*** Listed records ***
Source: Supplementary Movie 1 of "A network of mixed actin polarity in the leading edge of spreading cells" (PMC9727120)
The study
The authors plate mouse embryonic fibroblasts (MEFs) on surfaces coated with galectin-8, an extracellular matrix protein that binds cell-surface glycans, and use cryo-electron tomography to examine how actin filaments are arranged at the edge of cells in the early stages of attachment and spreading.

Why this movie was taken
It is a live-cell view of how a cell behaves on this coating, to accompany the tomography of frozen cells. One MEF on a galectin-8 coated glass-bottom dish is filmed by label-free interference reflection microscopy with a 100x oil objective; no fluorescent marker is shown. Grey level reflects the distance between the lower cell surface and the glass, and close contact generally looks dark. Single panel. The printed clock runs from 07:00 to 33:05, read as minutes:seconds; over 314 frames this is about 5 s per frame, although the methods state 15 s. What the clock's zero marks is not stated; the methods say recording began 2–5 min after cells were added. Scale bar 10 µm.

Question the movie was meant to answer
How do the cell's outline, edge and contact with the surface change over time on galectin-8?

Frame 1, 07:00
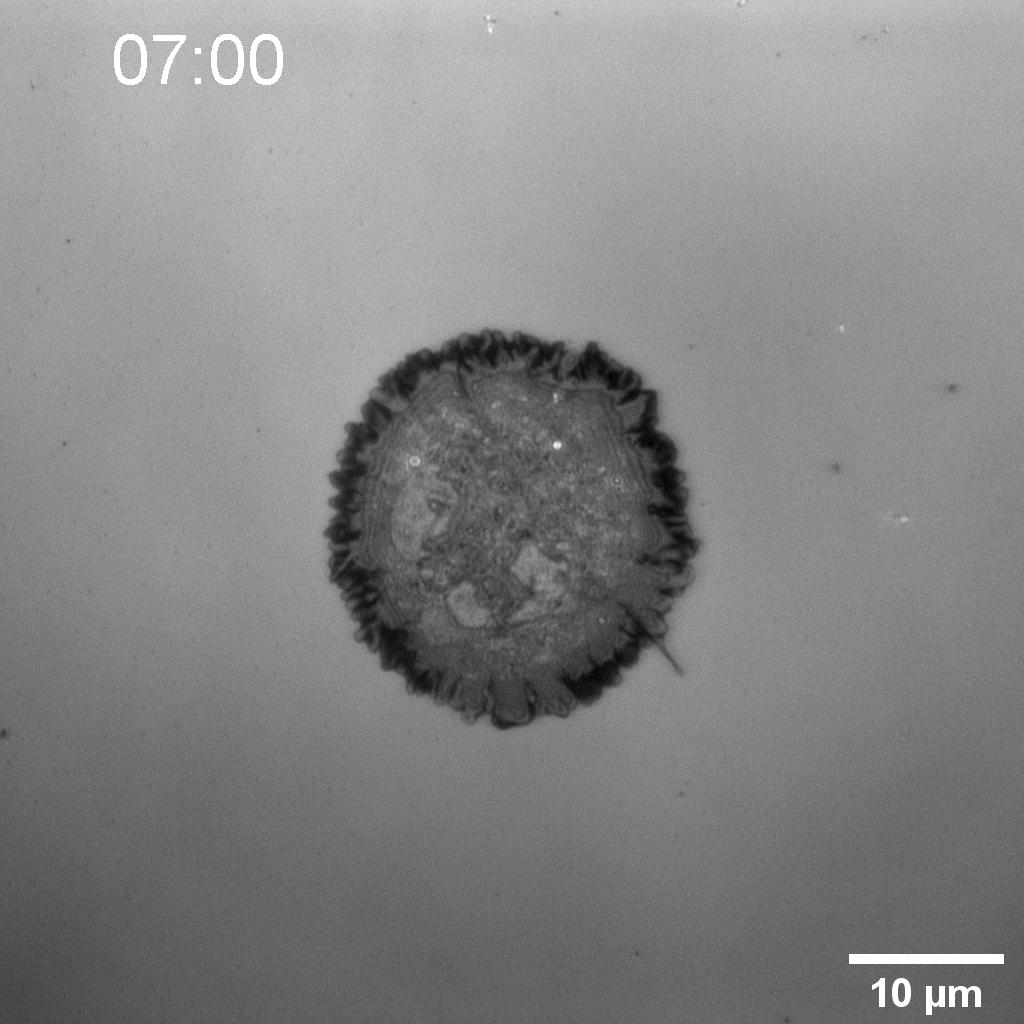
A fibroblast landing on galectin-8 grips the surface through its sugar coat: this lectin binds β-galactoside glycans on membrane glycoproteins, which in other work include integrins such as α3β1 and α6β1. Such binding can signal to actin through integrin-linked kinases and Rac. Arp2/3-branched actin then pushes the edge outward as a thin lamellipodium, parallel bundles form filopodia, and myosin II pulls the network back. The movie asks how edge advance and adhesion are coordinated when glycans provide the grip.

This cell is already attached and in early, isotropic spreading. It is nearly circular, about 24–26 µm across, with no front or rear. Its closest contact forms an almost continuous peripheral band, roughly 2–3 µm wide and dark in interference, whereas the centre is paler and mottled, so the membrane there probably sits farther from the glass. The band is scalloped into short radial lobes and folds, suggesting that many small actin-driven protrusions touch down independently, although buckled membrane could look similar. One thin straight process, probably a filopodium or retraction fibre, extends about 4 µm beyond the margin. The fine concentric lines just inside the band are probably interference fringes from the cell's sloping surface, rather than actin arcs.

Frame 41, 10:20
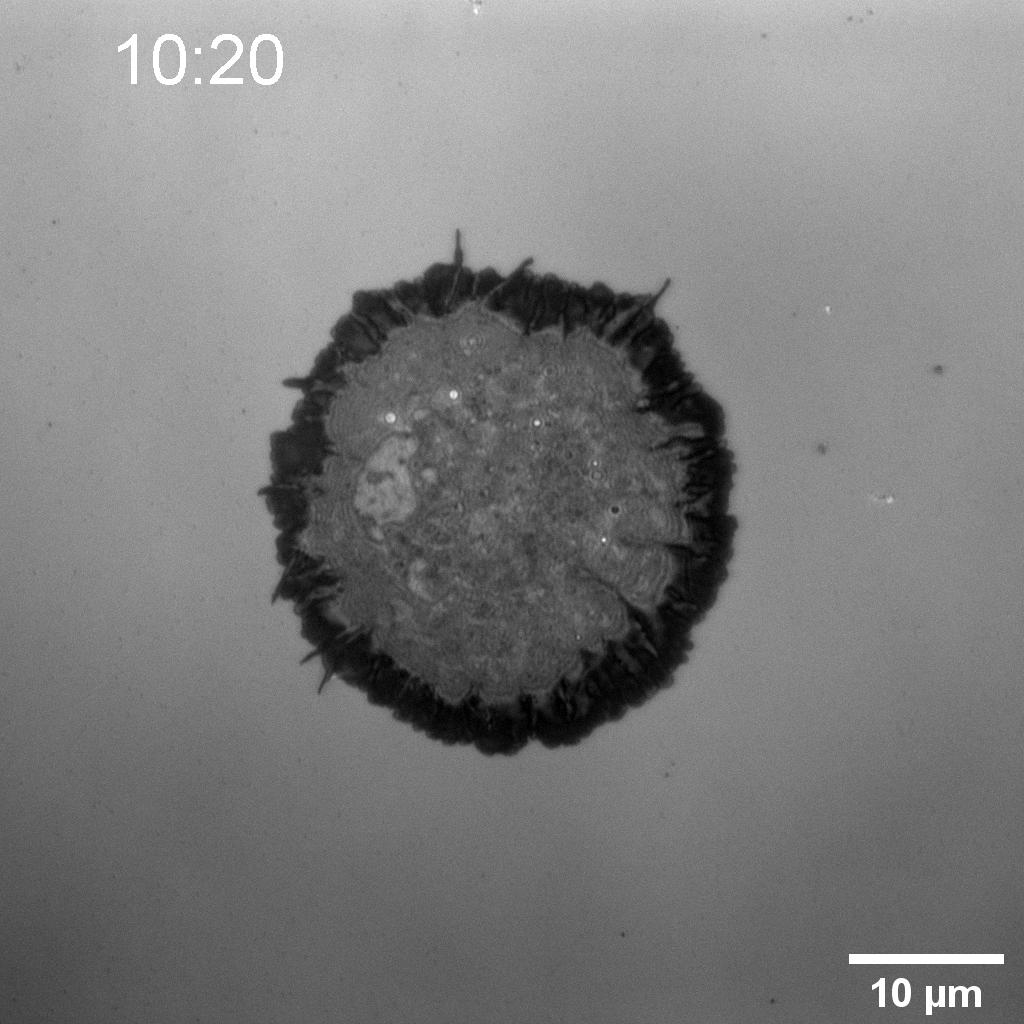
The fibroblast is spreading steadily and almost equally in all directions, as expected if Arp2/3-driven lamellipodial growth outpaces myosin pull-back. Its diameter rises from about 25 to 31 µm, so the edge advances close to 1 µm/min with no visible pause or collapse, and the footprint grows about 1.6-fold.

The dark rim broadens to about 3–4 µm and its lobes partly merge, so neighbouring protrusions are probably joining into a more continuous lamellipodium. Its inner border also moves outward: the rim travels with the edge, perhaps as older close contacts loosen, or as thicker cytoplasm advances behind a thin lamellipodium, whose upper surface can also affect the interference.

The advancing margin overtakes the original thin process, while new spikes appear late, mainly on the opposite half of the cell. Several run back through the rim, suggesting filopodial bundles rooted in the branched network. Most central pale patches shrink, possibly gaps beneath the cell closing, while one persists.

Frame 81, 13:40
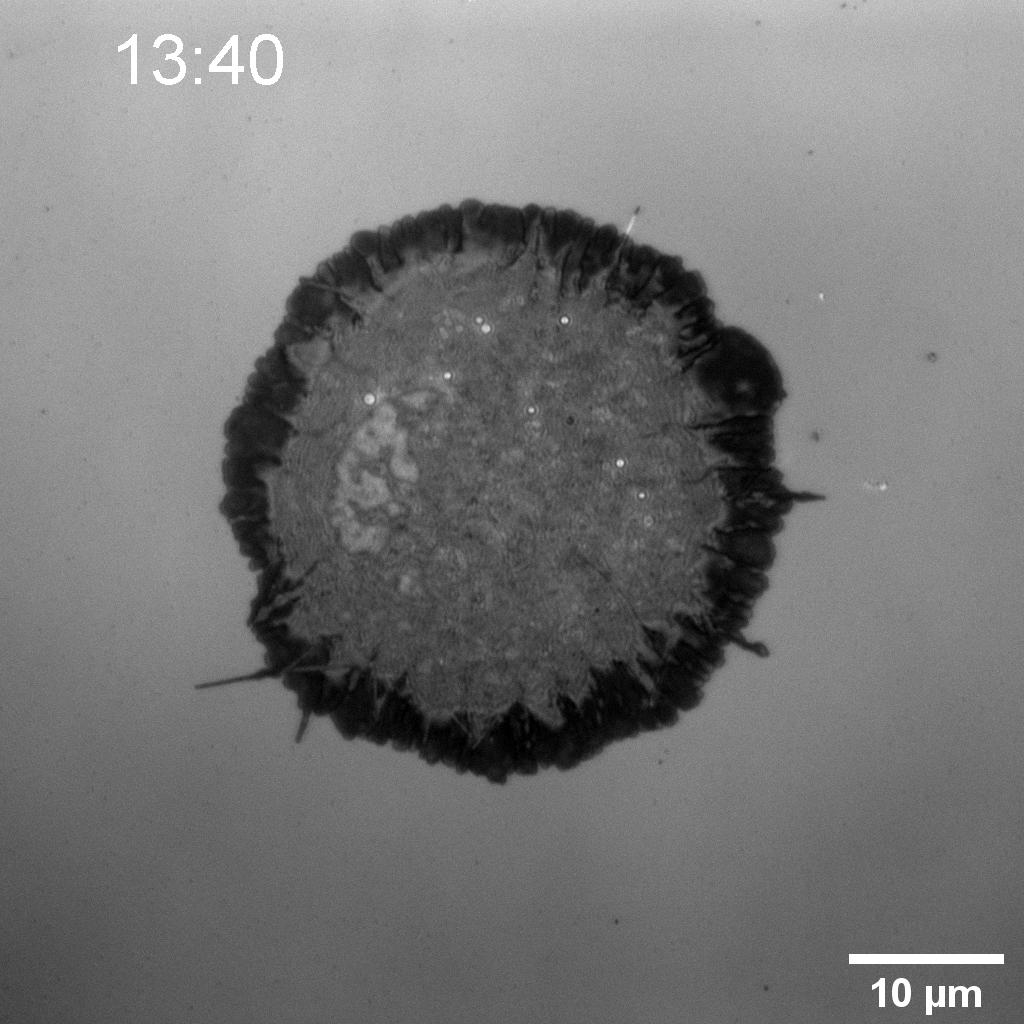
The fibroblast is still spreading almost equally in all directions, so protrusion continues to outpace retraction without establishing a front. Its diameter reaches about 36–38 µm, an edge speed near 0.9 µm/min, and its footprint grows about 1.4-fold. The dark rim stays 3–4 µm wide while both borders move outward, strengthening the idea of a travelling lamellipodial zone whose rear is continually converted into paler cell body, through loosening contact or thickening cytoplasm.

From about 12:00, one sector outruns its neighbours as a smooth, evenly dark lobe, eventually about 5 µm wide. This is probably a local burst of Arp2/3-driven growth, though an adherent bleb is possible.

The margin absorbs older spikes while new ones form elsewhere. A process that is bright for at least a minute, so probably held above the glass, darkens at its tip at 12:10 and along its whole free length by 12:20, then lengthens further: a filopodium settling onto the galectin-8 tip first. On the opposite flank another appears within 15 s from 12:25, dark outside a bright base, and a third, still bright along its shaft at 13:40, has a dark tip that may already touch. The persistent central pale patch enlarges and branches, so the gaps suggested earlier are not simply closing.

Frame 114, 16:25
*** End of Listed records ***
# Exercise objective
Copy every record exactly, leaving the pictures out.

# Output for this exercise
Source: Supplementary Movie 1 of "A network of mixed actin polarity in the leading edge of spreading cells" (PMC9727120)
The study
The authors plate mouse embryonic fibroblasts (MEFs) on surfaces coated with galectin-8, an extracellular matrix protein that binds cell-surface glycans, and use cryo-electron tomography to examine how actin filaments are arranged at the edge of cells in the early stages of attachment and spreading.

Why this movie was taken
It is a live-cell view of how a cell behaves on this coating, to accompany the tomography of frozen cells. One MEF on a galectin-8 coated glass-bottom dish is filmed by label-free interference reflection microscopy with a 100x oil objective; no fluorescent marker is shown. Grey level reflects the distance between the lower cell surface and the glass, and close contact generally looks dark. Single panel. The printed clock runs from 07:00 to 33:05, read as minutes:seconds; over 314 frames this is about 5 s per frame, although the methods state 15 s. What the clock's zero marks is not stated; the methods say recording began 2–5 min after cells were added. Scale bar 10 µm.

Question the movie was meant to answer
How do the cell's outline, edge and contact with the surface change over time on galectin-8?

Frame 1, 07:00
A fibroblast landing on galectin-8 grips the surface through its sugar coat: this lectin binds β-galactoside glycans on membrane glycoproteins, which in other work include integrins such as α3β1 and α6β1. Such binding can signal to actin through integrin-linked kinases and Rac. Arp2/3-branched actin then pushes the edge outward as a thin lamellipodium, parallel bundles form filopodia, and myosin II pulls the network back. The movie asks how edge advance and adhesion are coordinated when glycans provide the grip.

This cell is already attached and in early, isotropic spreading. It is nearly circular, about 24–26 µm across, with no front or rear. Its closest contact forms an almost continuous peripheral band, roughly 2–3 µm wide and dark in interference, whereas the centre is paler and mottled, so the membrane there probably sits farther from the glass. The band is scalloped into short radial lobes and folds, suggesting that many small actin-driven protrusions touch down independently, although buckled membrane could look similar. One thin straight process, probably a filopodium or retraction fibre, extends about 4 µm beyond the margin. The fine concentric lines just inside the band are probably interference fringes from the cell's sloping surface, rather than actin arcs.

Frame 41, 10:20
The fibroblast is spreading steadily and almost equally in all directions, as expected if Arp2/3-driven lamellipodial growth outpaces myosin pull-back. Its diameter rises from about 25 to 31 µm, so the edge advances close to 1 µm/min with no visible pause or collapse, and the footprint grows about 1.6-fold.

The dark rim broadens to about 3–4 µm and its lobes partly merge, so neighbouring protrusions are probably joining into a more continuous lamellipodium. Its inner border also moves outward: the rim travels with the edge, perhaps as older close contacts loosen, or as thicker cytoplasm advances behind a thin lamellipodium, whose upper surface can also affect the interference.

The advancing margin overtakes the original thin process, while new spikes appear late, mainly on the opposite half of the cell. Several run back through the rim, suggesting filopodial bundles rooted in the branched network. Most central pale patches shrink, possibly gaps beneath the cell closing, while one persists.

Frame 81, 13:40
The fibroblast is still spreading almost equally in all directions, so protrusion continues to outpace retraction without establishing a front. Its diameter reaches about 36–38 µm, an edge speed near 0.9 µm/min, and its footprint grows about 1.4-fold. The dark rim stays 3–4 µm wide while both borders move outward, strengthening the idea of a travelling lamellipodial zone whose rear is continually converted into paler cell body, through loosening contact or thickening cytoplasm.

From about 12:00, one sector outruns its neighbours as a smooth, evenly dark lobe, eventually about 5 µm wide. This is probably a local burst of Arp2/3-driven growth, though an adherent bleb is possible.

The margin absorbs older spikes while new ones form elsewhere. A process that is bright for at least a minute, so probably held above the glass, darkens at its tip at 12:10 and along its whole free length by 12:20, then lengthens further: a filopodium settling onto the galectin-8 tip first. On the opposite flank another appears within 15 s from 12:25, dark outside a bright base, and a third, still bright along its shaft at 13:40, has a dark tip that may already touch. The persistent central pale patch enlarges and branches, so the gaps suggested earlier are not simply closing.

Frame 114, 16:25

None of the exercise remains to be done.